Public Consumption

Earlier today I headed to the airport to catch a flight.  While navigating the Southeast Expressway to reach Boston’s Logan International Airport, I narrowly averted a car accident when the car traveling in the high-speed lane came within millimeters of my car.  The young female driver barely glimpsed my way—she was much too engaged on her cell phone to notice me.

After circling the Terminal B and Central Parking car lots, I finally found a place to park—a bit further from my terminal than anticipated.  As I waited for the shuttle bus to transport me from the parking lot to the terminal, I overheard  the phone conversation of the business traveler standing next to me; he was reviewing his schedule with someone at his office-and griping about the tough client negation ahead of him – my, what a busy day!

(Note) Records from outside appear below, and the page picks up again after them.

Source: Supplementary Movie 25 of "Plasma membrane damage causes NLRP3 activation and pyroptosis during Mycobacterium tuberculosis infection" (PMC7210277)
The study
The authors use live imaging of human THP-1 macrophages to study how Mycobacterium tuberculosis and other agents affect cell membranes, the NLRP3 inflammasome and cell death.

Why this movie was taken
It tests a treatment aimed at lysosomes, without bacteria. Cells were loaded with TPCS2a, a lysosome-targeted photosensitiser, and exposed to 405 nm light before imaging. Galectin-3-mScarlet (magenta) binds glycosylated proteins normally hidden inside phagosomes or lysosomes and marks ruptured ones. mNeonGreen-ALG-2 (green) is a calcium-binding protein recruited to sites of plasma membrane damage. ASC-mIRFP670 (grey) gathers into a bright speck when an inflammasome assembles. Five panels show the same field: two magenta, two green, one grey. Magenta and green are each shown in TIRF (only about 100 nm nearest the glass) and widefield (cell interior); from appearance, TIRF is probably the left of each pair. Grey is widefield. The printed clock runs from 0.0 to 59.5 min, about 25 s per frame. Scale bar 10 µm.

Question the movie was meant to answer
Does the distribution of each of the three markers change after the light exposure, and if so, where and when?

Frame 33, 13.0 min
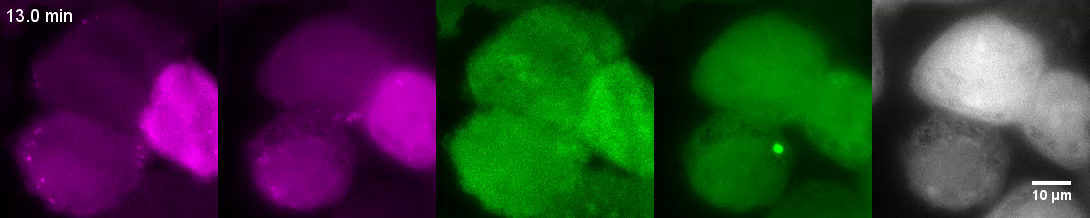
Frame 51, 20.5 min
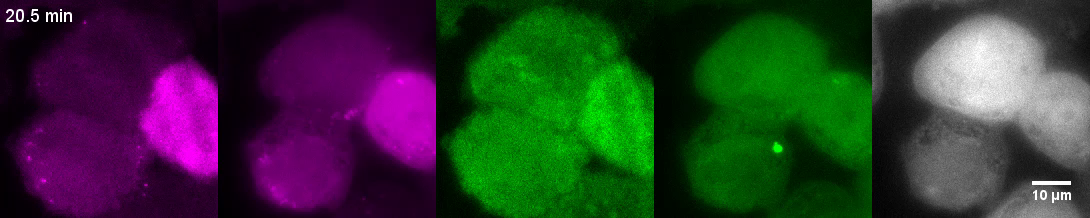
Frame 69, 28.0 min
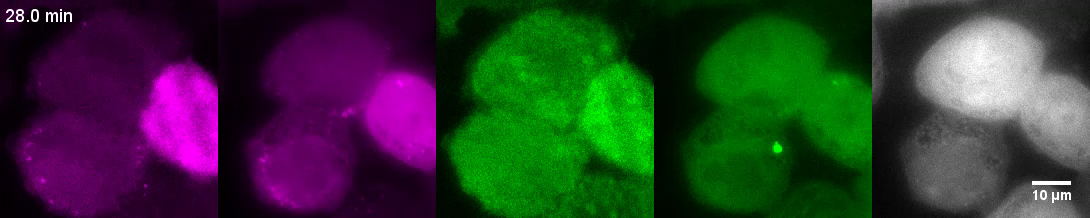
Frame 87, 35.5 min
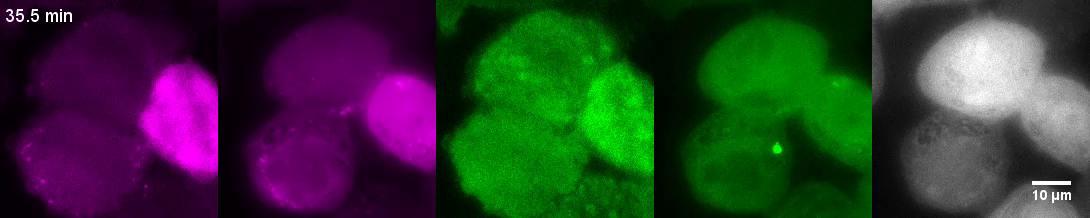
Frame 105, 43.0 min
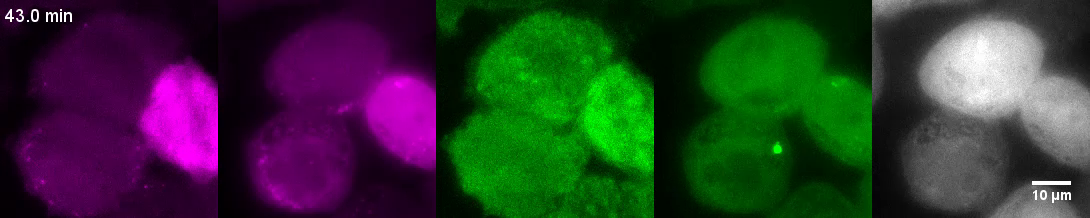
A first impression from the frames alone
ALG-2 arrives after galectin-3 on a ruptured lysosome and keeps growing for about 45 min. Frames: a galectin-3 punctum emerges at about 10.5 min. ALG-2 joins weakly at 12 to 13 min and still rises to its strongest near 58 min, although galectin-3 is level from about 25 min. Established: ALG-2 senses calcium and ESCRT repair normally precedes galectin-3, so this order is reversed and prolonged. Inference: the lysosome may keep leaking calcium, or a second ALG-2 pool (lysophagy, adaptor or contact-site related) may be recruited to an unrepaired lysosome. Continued growth after galectin-3 levels off argues against simple bleed-through.

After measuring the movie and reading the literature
Calcium sensor gathers on a few galectin-marked lysosomes
After light damage to lysosomes, one cell in one field gathers the calcium sensor ALG-2 at two clear galectin-3-marked spots for most of an hour, but ALG-2 arrives second at only one of the two and keeps growing at only one, while the apparent stop in galectin-3 is largely a display limit.

No single-colour, calcium, LAMP1 or light-only control exists for this movie, and no other movie uses TPCS2a, so cause cannot be tested. What follows is one field, one responding cell of three clearly visible, and two main spots.

Light-activated TPCS2a ruptures lysosomes. The authors used it to show that rupture alone leaves the plasma membrane and inflammasome quiet. The first reader saw ALG-2 joining a galectin-3-marked lysosome late and growing for 45 min.

The ALG-2 spot is real. In the bright right-hand cell galectin-3 gathers at 8-11 min and ALG-2 appears in the same place; its peak rises from about 3 to 50 units while same-depth positions stay at or below 2.5. A second site and fainter deeper ones carry both markers. Late in the movie 4 of 15 galectin-3 peaks in that cell, and 0 of 12 in the lower cell, carry ALG-2. Equally bright galectin-3 puncta without ALG-2, and a very bright green aggregate without galectin-3, make bleed-through unlikely.

Three parts of the claim fail or weaken. Order: ALG-2 lags by 2 min at half-rise at the main spot, though both reach a quarter together; at the second spot it leads by 4.5-7.5 min, a reading blurred by cell edge and haze. Growth: the main spot grows to the end, the second peaks at 45-50 min and falls, and ALG-2 at the cell junction comes and goes. Plateau: galectin-3 reaches the display limit from about 24 min, and its summed signal still rises 1.7-fold while ALG-2 rises 2.1-fold.

Other measurements count against a clean reading: a weak matching rise in ASC, contrast sharpening during onset, and some TIRF ALG-2 at the second spot, no stronger than its early level.

My reading is that ALG-2 collects on a few damaged lysosomes and the main spot enlarges partly by clustering. Calcium leak, failed repair and lysosome identity are inferred. ER exit-site ALG-2 nearby is the strongest rival.

The paper mentions only the absence of ALG-2 events at the plasma membrane. Supplementary Fig. 7g prints this field, and its +60 min panel shows the spots without comment. ALG-2 after galectin-3 is reported there for bacteria and silica and visible in three opened movies. Lysosomal ALG-2 recruitment is established (PMC10907313). What remains new is its duration at two spots in one cell; one relevant ALG-2 paper could not be opened. This is not a reversal of the repair sequence.

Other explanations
These overlap, so the figures need not sum to one.
1. Several marked lysosomes clustering into one unresolved spot: about 50% as cause of late growth. For: area rises in both channels, early spot has two lobes, the 53-min step occurs in both. Against: ALG-2 sum rises somewhat more, though Gal-3 is clipped.
2. ALG-2 at ER exit sites or a Golgi-like region beside the lysosomes: about 20%. For: ALG-2 haze precedes the spots, ALG-2 leads at the second spot, ALG-2 goes to ER exit sites on calcium release. Against: main spot overlays Gal-3 within about 1 px while moving.
3. Autofluorescence, photosensitiser light or thicker cytoplasm: about 12% as main cause. For: weak ASC rise. Against: very different relative excess between channels.
4. Plasma membrane damage, including the upper membrane: about 8%. For: second spot has some TIRF ALG-2 at 25-45 min, no stronger than its early baseline; widefield cannot exclude upper membrane. Against: no lasting TIRF signal at the main spot; it lies about 13 px inside the outline.
5. Bleed-through: about 4%. Against: equal Gal-3 puncta without ALG-2, bright green aggregate without Gal-3. Caveat: unknown display transform and no single-colour cells.
6. Focus or retraction as sole cause: about 5%. For: the edge retracts about 13 px in 20 min and contrast sharpens during onset, so onset times may be shifted. Against: controls do not brighten and late focus proxies are steady.

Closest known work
Nearest opened: PMC10907313 (passages): ALG-2 recruited to lysosomes and ER exit sites on drug-triggered calcium release, imaged before and at 15 min. Same: ALG-2 on lysosomes. Differs: stimulus, no Gal-3 order in passages read, short. What is left as new is small: ALG-2 lasting 45-50 min at two Gal-3-positive spots after photodamage.
PMC7210277 (source, opened): ALG-2 after Gal-3 at Mtb and silica, assigned to plasma membrane; spots visible but undescribed here.
PMC12865045 (passages): LLOMe; ALG-2 not required for ESCRT recruitment; Gal-3 and ALG-2/Gal-3 colocalisation measured; no photodamage.
PMC13442042 (passages): suggests ALG2-ALIX may matter more in severe damage; ALG2 mobilised from ER exit sites.
PMC6282207 (passages): ESCRT earlier than autophagy factors; Gal-3 reported to bind ALIX and TSG101.
PMC12217163 (passages): some vesicles carry CHMP2A and galectin-8; no ALG-2 result found.
PMC10481663 (passages): TECPR1 before galectin; no ALG-2 passage returned.
PMC9436306: search listing only, ALG-2/ALIX/CHMP4B in vitro.
PMC11145288: not available; may already hold ALG-2 kinetics.

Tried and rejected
Reversed order as a rule: 1 of 2 spots, rejected. Growth to the end as a rule: 1 of 2, rejected; junction ALG-2 is transient. Gal-3 plateau as evidence: clipped, rejected. Bleed-through: unlikely. Late focus or illumination drift: unlikely, but contrast changed during onset. Repeated frames: 24 removed. ALG-2 sigmoid fits were unusable, so thresholds and bootstrap half-rise were used. First script failed on a missing module.

By the time I reached the Delta counter to Check-in, I was running a bit behind schedule.  I did my best to be patient as the couple ahead of me spoke with the attendant behind the counter; I suspect they could have moved a bit quicker had the woman not been talking on her cell phone as the attendant asked her some critical questions regarding their itinerary—the gentleman with the woman did not seem to know the travel details—the woman was slow to give requested details.  She was, after all, on the phone.

Meandering through the security line is always a test of my patience; slowly progressing through the long, snaking line of travelers, I overheard a number of cell phone conversations.  I definitely heard more details than necessary and learned many personal facts about the strangers surrounding me.

My flight was delayed due to low hanging clouds in the Boston area.  Yup, you got it –cell phone conversations were a plenty as we lingered on the tarmac, prepared for take-off.  Since no one knew exactly what time we were going to leave, many callers around me were heard saying, “Hi, flight is delayed, will call you when I know more.”  Perfect, the chance to call again with another update.

When we arrived in Baltimore, I boarded the shuttle van to my hotel.  With only one seat left in the back, I sat next to a woman who spoke on her cell phone while reading her blackberry—very impressive!

In the hotel lobby, I waited behind a gentleman who stood at the Registration Desk, his cell phone clutched tightly against his ear.  In a courteous, yet assertive manner, the desk clerk suggested he come back when he was less busy—he quickly ended his call and completed his registration process.

As I settled into my room, I wondered – how many of us engage in a cell phone call at an inappropriate time?  In a public place?  During a business meeting?  Is the call important enough to risk alienating our neighbors, our teammates, or co-workers?

Let’s pull the plug, just for today.